For variety, put the white potato’s yellowish orange cousin the sweet potato on your menu. Sweet potatoes are full of the antioxidant beta carotene, which our body converts to vitamin A.
“Just one serving has all the beta carotene we need in a day,” says Chaffin. “Both sweet potatoes and russet potatoes are good sources of vitamin C, potassium, and fiber.”
A cup of chickpeas contains about 12 grams of dietary fiber and about 45 grams of carbohydrates, which makes this super high-carb legume just fine for those watching their carbs and weight.
“Legumes like chickpeas and lentils and all types of beans are high-carb food, but preferred carbohydrates because they contain essential vitamins, minerals,” says Dr. Escobar.
Another high-carb food that you might be surprised to learn won’t make you fat is bananas. First, bananas are high in blood pressure-lowering potassium, so a banana a day is a fine way to protect your heart. But if you’re concerned about a banana’s high sugar content, then eat a green banana. Unripe bananas have less sugar and, like cold potatoes, more resistant starch, which improves the ratio of healthy bacteria to unhealthy microbes in the gut.
When you feel you need a starch like rice as a side dish, swap in a serving of quinoa. This whole grain has a lot going for it: It’s a good source of fiber and protein, both of which will keep your hunger satisfied and slow the absorption of its carbohydrates (sugars) into your bloodstream.
“Refined grains like white rice and other processed grains increase your chances of weight gain and disease,” says Amy Goodson, MS, RD, author of The Sports Nutrition Playbook and member of our Medical Expert Board.
By contrast, a fiber-rich whole grain like quinoa takes longer to digest, so it tends to keep us from eating as much to feel full. And that digestion process boosts calorie burn. In one study in The American Journal of Clinical Nutrition, researchers found that subjects who ate whole grain foods for six months burned an extra 100 calories per day due to their increased resting metabolic rate.

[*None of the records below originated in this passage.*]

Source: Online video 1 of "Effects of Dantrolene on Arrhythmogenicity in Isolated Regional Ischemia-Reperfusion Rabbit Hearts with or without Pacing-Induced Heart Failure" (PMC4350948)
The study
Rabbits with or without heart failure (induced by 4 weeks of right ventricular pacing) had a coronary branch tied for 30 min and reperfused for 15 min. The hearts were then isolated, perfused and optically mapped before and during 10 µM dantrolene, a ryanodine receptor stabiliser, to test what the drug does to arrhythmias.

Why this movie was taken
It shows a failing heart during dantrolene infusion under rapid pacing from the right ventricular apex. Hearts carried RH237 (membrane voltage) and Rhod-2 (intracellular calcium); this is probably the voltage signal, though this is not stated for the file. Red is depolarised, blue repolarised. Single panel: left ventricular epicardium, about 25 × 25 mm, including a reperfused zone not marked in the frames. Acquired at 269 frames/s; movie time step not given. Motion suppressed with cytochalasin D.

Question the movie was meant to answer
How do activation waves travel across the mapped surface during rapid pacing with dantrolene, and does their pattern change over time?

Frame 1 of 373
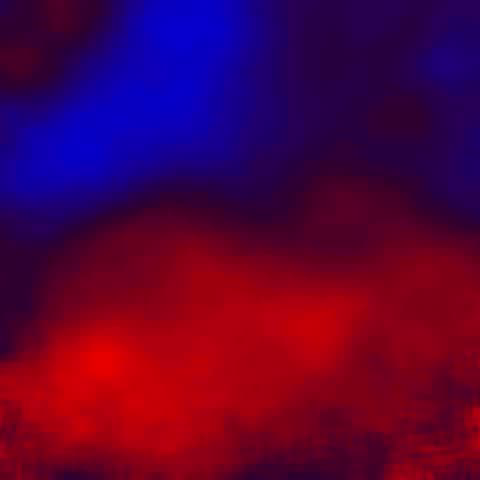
The sheet of ventricular myocytes on the failing left ventricle's outer surface is part-way through an electrical cycle: a broad region is depolarised while a neighbouring band is repolarised, with a graded border between them. In working myocardium, sodium current fires each cell and gap junctions pass current to the next, so one beat spreads as a wave. Calcium entering during the plateau opens ryanodine receptors, and the released calcium drives contraction (blocked here by cytochalasin D) and feeds back on voltage through calcium-dependent currents.

Heart failure commonly prolongs action potentials, weakens coupling and makes ryanodine receptors leaky; reperfusion injury adds local differences in excitability. Dantrolene should reduce the leak, and rapid pacing tests whether tissue still recovers and conducts uniformly on every beat.

The depolarised side is called apical here and the opposite side basal, purely as a convention, because the heart's orientation is not marked. One frame cannot show whether the border is an advancing front or a retreating tail of repolarisation, and a faint depolarised patch in one basal corner could be a beat starting or ending. The intermediate signal across much of the basal side could be partial recovery, early activation or spatial filtering. The speckled signal along the apical margin is probably weak fluorescence at the heart's edge, not fragmented conduction.

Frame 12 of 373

Eating a variety of fruits, though high in carbs, will deliver health benefits that overshadow the calories and sugars you’re getting from these whole foods, say dietitians.
“When you mix up the colors, textures, and types of fruit, you are essentially getting a wide mix of vitamins, minerals, and phytochemical, which gives produce its variety of colors,” says Chaffin.
Make sure blueberries, raspberries and blackberries are in that mix. “Berries are a good choice to eat regularly,” she adds. “They all contain great quantities of fiber and are some of the most nutrient-dense carbohydrates you can eat, with high levels of antioxidants, vitamins, and minerals.”